Look below for the line holding "It follows a" and the line holding "Frame 1, 00:00". Repeat those two and everything between, exactly.
/---
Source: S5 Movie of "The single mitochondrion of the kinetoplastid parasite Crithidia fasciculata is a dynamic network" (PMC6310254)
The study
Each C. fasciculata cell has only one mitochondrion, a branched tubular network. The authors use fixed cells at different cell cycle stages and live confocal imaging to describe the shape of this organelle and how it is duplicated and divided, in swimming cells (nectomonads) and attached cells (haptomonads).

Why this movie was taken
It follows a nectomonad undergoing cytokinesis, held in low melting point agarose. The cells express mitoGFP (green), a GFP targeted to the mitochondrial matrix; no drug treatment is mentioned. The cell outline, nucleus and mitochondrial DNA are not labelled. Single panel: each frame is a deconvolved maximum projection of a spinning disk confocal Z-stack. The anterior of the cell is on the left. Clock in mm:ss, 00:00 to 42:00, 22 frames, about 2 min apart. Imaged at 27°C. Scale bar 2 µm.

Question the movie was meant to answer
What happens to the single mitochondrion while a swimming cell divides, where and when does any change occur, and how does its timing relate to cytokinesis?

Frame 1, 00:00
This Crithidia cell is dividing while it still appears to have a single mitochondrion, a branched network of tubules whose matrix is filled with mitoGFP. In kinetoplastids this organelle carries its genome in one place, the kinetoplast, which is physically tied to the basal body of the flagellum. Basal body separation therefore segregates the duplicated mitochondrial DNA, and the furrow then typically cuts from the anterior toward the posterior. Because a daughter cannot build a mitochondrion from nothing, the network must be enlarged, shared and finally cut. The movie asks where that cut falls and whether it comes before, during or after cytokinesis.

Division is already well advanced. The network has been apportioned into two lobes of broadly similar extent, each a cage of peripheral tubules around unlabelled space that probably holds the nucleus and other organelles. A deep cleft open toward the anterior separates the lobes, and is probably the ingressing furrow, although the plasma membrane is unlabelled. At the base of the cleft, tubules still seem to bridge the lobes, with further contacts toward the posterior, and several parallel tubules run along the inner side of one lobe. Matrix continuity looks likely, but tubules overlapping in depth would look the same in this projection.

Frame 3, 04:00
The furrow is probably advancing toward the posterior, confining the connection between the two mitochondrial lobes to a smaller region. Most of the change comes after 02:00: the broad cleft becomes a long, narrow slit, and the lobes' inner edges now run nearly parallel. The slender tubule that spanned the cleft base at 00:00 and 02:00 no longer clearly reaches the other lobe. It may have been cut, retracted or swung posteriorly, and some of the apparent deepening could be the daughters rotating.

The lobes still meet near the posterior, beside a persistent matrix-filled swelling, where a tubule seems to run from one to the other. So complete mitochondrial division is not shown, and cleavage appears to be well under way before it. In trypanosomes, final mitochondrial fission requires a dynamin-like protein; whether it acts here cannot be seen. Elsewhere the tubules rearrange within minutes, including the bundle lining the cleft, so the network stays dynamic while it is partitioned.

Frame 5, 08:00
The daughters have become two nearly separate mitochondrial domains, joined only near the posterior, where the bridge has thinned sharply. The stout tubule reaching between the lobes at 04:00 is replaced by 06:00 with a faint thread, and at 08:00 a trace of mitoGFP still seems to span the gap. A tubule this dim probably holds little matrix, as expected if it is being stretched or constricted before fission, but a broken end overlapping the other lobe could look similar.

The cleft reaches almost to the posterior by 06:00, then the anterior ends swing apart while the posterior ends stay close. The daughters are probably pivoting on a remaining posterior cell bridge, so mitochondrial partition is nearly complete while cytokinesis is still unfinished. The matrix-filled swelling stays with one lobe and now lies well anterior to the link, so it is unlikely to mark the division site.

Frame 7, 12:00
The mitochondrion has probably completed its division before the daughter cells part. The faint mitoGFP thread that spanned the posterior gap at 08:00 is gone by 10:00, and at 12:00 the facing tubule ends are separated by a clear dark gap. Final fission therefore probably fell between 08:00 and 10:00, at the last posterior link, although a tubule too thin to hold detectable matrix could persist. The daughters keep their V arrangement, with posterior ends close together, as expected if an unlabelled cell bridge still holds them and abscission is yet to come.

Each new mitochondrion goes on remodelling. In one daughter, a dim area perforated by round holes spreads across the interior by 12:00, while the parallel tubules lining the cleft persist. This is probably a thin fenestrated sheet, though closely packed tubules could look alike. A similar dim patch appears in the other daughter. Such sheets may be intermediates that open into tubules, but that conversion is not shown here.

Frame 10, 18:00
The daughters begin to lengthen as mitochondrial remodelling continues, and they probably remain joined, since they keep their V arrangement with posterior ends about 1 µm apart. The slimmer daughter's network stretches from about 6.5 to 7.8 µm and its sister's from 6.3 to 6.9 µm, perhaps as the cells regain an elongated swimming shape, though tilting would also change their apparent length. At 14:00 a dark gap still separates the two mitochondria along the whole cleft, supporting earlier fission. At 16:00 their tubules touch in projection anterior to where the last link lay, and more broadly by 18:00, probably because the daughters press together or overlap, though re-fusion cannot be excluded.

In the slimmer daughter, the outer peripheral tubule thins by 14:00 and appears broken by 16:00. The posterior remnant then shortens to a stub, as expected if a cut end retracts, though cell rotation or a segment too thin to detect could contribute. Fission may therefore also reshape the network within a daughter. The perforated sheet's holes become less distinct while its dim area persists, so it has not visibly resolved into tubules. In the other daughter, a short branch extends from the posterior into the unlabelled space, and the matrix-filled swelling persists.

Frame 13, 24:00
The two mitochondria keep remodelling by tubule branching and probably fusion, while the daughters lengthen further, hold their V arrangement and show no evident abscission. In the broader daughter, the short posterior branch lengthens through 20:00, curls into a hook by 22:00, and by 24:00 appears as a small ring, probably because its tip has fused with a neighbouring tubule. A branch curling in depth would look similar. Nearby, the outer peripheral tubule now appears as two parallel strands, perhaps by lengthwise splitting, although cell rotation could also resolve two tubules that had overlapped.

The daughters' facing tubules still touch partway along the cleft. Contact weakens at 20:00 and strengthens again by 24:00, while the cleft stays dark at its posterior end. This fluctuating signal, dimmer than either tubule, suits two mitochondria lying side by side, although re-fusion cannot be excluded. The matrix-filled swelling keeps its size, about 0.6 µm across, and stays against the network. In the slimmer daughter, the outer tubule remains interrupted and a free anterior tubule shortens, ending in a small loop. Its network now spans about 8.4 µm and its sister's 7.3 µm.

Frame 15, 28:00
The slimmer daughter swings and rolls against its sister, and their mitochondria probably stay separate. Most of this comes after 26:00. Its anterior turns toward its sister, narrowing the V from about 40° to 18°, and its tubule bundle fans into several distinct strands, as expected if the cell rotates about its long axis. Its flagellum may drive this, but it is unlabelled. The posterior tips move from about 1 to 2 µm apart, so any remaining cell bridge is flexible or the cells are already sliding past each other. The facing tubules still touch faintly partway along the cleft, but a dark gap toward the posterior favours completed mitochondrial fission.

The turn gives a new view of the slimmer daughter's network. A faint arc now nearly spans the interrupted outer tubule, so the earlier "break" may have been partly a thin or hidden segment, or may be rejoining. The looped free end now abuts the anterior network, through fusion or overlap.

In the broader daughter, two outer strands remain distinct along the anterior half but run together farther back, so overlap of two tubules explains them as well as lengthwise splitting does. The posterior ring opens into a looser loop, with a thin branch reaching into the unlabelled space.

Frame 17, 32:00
\---
- Exercise response
It follows a nectomonad undergoing cytokinesis, held in low melting point agarose. The cells express mitoGFP (green), a GFP targeted to the mitochondrial matrix; no drug treatment is mentioned. The cell outline, nucleus and mitochondrial DNA are not labelled. Single panel: each frame is a deconvolved maximum projection of a spinning disk confocal Z-stack. The anterior of the cell is on the left. Clock in mm:ss, 00:00 to 42:00, 22 frames, about 2 min apart. Imaged at 27°C. Scale bar 2 µm.

Question the movie was meant to answer
What happens to the single mitochondrion while a swimming cell divides, where and when does any change occur, and how does its timing relate to cytokinesis?

Frame 1, 00:00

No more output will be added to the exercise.